The SmartMix calculator recommends achieving a full rate of 125%, and if the AutoAdjust is turned on (see top right of calculator), it will automatically set your mix to achieve that rate. So if you have five species in a mix, each would be seeded at 25% of its full rate.
The reason for 125% is based on trials Green Cover Seed has done. Berns explains that it’s been a good benchmark to shoot for when you have four to six different species in a mix. The greater the diversity in your mix, the higher you can push the full rate percent.
The reason for this is due to less competition between species, Berns explains. For instance, in a field of corn, the most competition to corn is another corn plant because they need the same nutrients and water, and they’re rooted at the same depth and have the same canopy height.
“Everything is the same, so that’s a very highly competitive environment,” he says. “If you’re doing just one thing, you wouldn’t necessarily want to do more than 100% or you start the law of diminishing returns.”
But when you start mixing things together that have different rooting depths, canopy heights and nutrient needs, it’s not as competitive of an environment. If you’re mixing a lot of warm- and cool-season species, Berns says you can get up to 150% full rate or higher because the cool-season crops won’t be growing aggressively when it’s hot, and once you have a frost the warm-season crops will die.
Another situation where the seeding rate can be pushed higher is when you’re grazing the mix, because those species are not likely to reach full maturity. On the other hand, if a grower is in a really dry environment or is interseeding into another crop, they may only seed at a rate of 75%.
To determine the ideal seeding rate for your farm, Berns recommends drilling your mix at different seeding rates in a field so you can see if there are any differences later. Seed one strip 25–30% higher, the next strip 25–30% lower, and the rest of the field at the recommended rate.
“The next year you may want to push your seeding rate a little higher, or if you didn’t see much of a difference, cheat back a little to save a little bit of money,” he says. “That’s how you learn, by just taking a little extra time to do those types of things.”
While AutoAdjust divides the full rate percentage evenly among each species to reach 125%, you can turn it off to adjust the rates manually.
If you’re a new cover crop user, Berns recommends leaving AutoAdjust on before you select your species, then making any changes after you see what the calculator recommends.

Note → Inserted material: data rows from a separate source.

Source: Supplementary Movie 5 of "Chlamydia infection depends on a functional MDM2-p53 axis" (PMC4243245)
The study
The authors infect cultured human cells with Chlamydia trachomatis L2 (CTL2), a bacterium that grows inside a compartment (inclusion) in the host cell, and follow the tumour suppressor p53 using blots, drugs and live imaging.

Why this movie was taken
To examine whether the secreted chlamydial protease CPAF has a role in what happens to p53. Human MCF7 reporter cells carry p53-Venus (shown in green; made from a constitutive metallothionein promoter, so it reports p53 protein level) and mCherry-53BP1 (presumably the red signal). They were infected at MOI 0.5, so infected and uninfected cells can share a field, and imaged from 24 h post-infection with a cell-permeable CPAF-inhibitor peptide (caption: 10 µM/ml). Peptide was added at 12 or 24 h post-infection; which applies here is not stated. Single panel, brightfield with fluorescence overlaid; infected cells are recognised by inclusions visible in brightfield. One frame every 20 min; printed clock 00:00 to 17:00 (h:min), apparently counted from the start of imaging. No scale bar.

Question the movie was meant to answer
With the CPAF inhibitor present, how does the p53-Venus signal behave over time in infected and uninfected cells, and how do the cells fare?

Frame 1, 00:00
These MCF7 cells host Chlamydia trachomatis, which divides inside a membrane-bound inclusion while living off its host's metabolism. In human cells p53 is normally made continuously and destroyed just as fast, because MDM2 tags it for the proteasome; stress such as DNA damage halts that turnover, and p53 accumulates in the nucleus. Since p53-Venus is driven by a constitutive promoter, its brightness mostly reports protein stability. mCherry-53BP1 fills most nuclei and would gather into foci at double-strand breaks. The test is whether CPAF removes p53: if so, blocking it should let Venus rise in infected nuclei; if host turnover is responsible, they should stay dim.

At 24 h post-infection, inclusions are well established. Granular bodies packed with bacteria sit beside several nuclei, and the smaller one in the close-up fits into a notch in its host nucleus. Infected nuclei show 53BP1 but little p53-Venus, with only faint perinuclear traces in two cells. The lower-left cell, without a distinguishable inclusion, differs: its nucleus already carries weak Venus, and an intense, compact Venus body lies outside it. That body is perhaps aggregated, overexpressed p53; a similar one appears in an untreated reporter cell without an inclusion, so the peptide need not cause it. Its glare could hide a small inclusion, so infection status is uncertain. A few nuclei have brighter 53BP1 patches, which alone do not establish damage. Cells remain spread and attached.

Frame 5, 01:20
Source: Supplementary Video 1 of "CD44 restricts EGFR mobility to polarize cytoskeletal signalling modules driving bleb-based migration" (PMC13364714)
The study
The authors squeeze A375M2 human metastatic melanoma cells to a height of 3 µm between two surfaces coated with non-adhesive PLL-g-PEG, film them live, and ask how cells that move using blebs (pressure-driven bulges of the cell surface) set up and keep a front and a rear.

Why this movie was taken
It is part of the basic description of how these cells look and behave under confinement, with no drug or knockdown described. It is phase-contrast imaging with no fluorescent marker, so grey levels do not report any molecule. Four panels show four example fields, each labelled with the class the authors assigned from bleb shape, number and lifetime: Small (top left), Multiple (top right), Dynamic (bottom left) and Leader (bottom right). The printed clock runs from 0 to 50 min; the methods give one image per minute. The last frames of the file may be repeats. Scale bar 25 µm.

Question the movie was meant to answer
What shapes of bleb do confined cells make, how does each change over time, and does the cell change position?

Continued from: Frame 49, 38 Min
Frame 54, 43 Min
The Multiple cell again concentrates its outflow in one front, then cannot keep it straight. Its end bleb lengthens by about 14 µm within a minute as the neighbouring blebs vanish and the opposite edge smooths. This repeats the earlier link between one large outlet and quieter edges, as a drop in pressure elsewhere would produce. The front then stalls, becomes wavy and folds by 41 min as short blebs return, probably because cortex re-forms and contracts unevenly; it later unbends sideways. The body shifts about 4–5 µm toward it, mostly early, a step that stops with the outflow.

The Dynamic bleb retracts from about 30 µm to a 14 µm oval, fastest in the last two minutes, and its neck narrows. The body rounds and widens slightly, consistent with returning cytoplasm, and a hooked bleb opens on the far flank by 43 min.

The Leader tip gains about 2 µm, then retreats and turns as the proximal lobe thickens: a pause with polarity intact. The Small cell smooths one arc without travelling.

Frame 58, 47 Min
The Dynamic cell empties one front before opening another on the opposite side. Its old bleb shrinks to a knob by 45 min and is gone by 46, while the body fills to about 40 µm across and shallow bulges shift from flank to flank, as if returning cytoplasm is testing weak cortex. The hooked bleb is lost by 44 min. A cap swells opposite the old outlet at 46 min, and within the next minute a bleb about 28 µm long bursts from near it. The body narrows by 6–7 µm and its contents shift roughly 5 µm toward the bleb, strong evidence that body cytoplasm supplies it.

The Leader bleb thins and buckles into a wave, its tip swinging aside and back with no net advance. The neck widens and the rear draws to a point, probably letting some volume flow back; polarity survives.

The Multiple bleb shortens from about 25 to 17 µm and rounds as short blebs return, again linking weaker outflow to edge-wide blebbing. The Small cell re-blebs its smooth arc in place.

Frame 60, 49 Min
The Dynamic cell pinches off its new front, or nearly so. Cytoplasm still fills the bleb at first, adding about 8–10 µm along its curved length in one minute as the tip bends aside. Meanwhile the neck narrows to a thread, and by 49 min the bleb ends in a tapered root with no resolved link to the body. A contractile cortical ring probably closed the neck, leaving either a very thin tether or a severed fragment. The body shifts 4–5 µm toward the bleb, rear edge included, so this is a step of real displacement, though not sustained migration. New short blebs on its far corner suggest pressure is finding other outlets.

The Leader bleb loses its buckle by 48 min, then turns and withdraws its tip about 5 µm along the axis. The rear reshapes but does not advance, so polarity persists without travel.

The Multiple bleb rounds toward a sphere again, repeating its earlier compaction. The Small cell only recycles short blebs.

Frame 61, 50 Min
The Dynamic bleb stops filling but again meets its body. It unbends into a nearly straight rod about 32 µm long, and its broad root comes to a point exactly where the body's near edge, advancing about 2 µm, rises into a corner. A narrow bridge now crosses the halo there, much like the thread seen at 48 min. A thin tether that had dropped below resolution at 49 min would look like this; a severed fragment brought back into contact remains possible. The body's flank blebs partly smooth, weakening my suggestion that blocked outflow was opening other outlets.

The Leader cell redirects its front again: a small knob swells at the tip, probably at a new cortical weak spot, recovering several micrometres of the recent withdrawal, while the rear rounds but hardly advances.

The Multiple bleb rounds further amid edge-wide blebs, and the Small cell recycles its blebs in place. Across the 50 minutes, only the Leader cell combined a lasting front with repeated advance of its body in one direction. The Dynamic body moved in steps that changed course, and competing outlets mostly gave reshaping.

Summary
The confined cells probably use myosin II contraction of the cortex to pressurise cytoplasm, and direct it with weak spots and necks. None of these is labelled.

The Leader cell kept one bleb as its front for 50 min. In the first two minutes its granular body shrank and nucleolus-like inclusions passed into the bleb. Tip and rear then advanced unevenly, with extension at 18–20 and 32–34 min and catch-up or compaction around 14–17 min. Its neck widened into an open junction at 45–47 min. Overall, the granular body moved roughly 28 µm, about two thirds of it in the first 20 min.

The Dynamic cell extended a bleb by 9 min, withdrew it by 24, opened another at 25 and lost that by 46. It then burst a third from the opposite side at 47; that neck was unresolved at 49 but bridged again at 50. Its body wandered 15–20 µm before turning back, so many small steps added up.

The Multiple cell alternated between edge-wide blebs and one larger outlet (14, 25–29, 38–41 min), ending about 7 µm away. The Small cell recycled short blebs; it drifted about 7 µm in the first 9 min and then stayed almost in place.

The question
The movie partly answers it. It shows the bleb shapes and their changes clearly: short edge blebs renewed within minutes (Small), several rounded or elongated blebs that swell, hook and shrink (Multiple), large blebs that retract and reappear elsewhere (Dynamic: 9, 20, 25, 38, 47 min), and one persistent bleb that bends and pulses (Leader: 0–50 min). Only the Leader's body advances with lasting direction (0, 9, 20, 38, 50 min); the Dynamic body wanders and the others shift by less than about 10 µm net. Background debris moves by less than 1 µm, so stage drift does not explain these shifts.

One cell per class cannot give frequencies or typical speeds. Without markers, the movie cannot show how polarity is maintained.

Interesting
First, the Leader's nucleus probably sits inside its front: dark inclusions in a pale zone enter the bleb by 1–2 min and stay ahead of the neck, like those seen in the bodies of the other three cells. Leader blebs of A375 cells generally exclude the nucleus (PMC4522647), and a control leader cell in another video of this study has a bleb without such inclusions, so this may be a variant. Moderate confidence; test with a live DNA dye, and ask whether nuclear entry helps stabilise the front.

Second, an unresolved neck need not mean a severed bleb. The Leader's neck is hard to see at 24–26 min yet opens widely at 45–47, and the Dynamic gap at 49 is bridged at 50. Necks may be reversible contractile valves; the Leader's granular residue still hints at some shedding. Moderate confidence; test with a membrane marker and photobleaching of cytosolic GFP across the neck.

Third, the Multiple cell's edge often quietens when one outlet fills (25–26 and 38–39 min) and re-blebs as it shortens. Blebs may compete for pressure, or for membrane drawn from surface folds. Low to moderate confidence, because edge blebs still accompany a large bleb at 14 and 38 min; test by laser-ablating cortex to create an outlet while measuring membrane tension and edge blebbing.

“Once you start having some experience and seeing what you’ve done on your own farm in the past, you can just leave that off and plug your own numbers in,” Berns says.
Start Early, Get Feedback
Berns says the most common mistake he sees farmers make with SmartMix is not asking for help. If you’re using the calculator and you’re not sure about your mix, you can leave some notes for Green Cover Seed (in Step 4) and then submit it.
“We’ll get back to them and make a recommendation, we can follow up with more questions or provide a shipping quote,” Berns says, adding that hitting the submit button is not a commitment to ordering seed. “We always follow up with everybody and we always review everything.”
He notes that with new SmartMix users, they may recommend substitutions or some changes to better achieve their goals while keeping the seed costs the same or lower.
Berns also recommends farmers start playing around with the calculator ahead of time to educate themselves on the different options and plan for what they’d like to do in the future.
Green Cover Seed is always trying to improve the tool, Berns says, and they plan to come out with some new features and updates periodically. He adds they always appreciate getting feedback from users and you can contact them with any suggestions or ideas you have.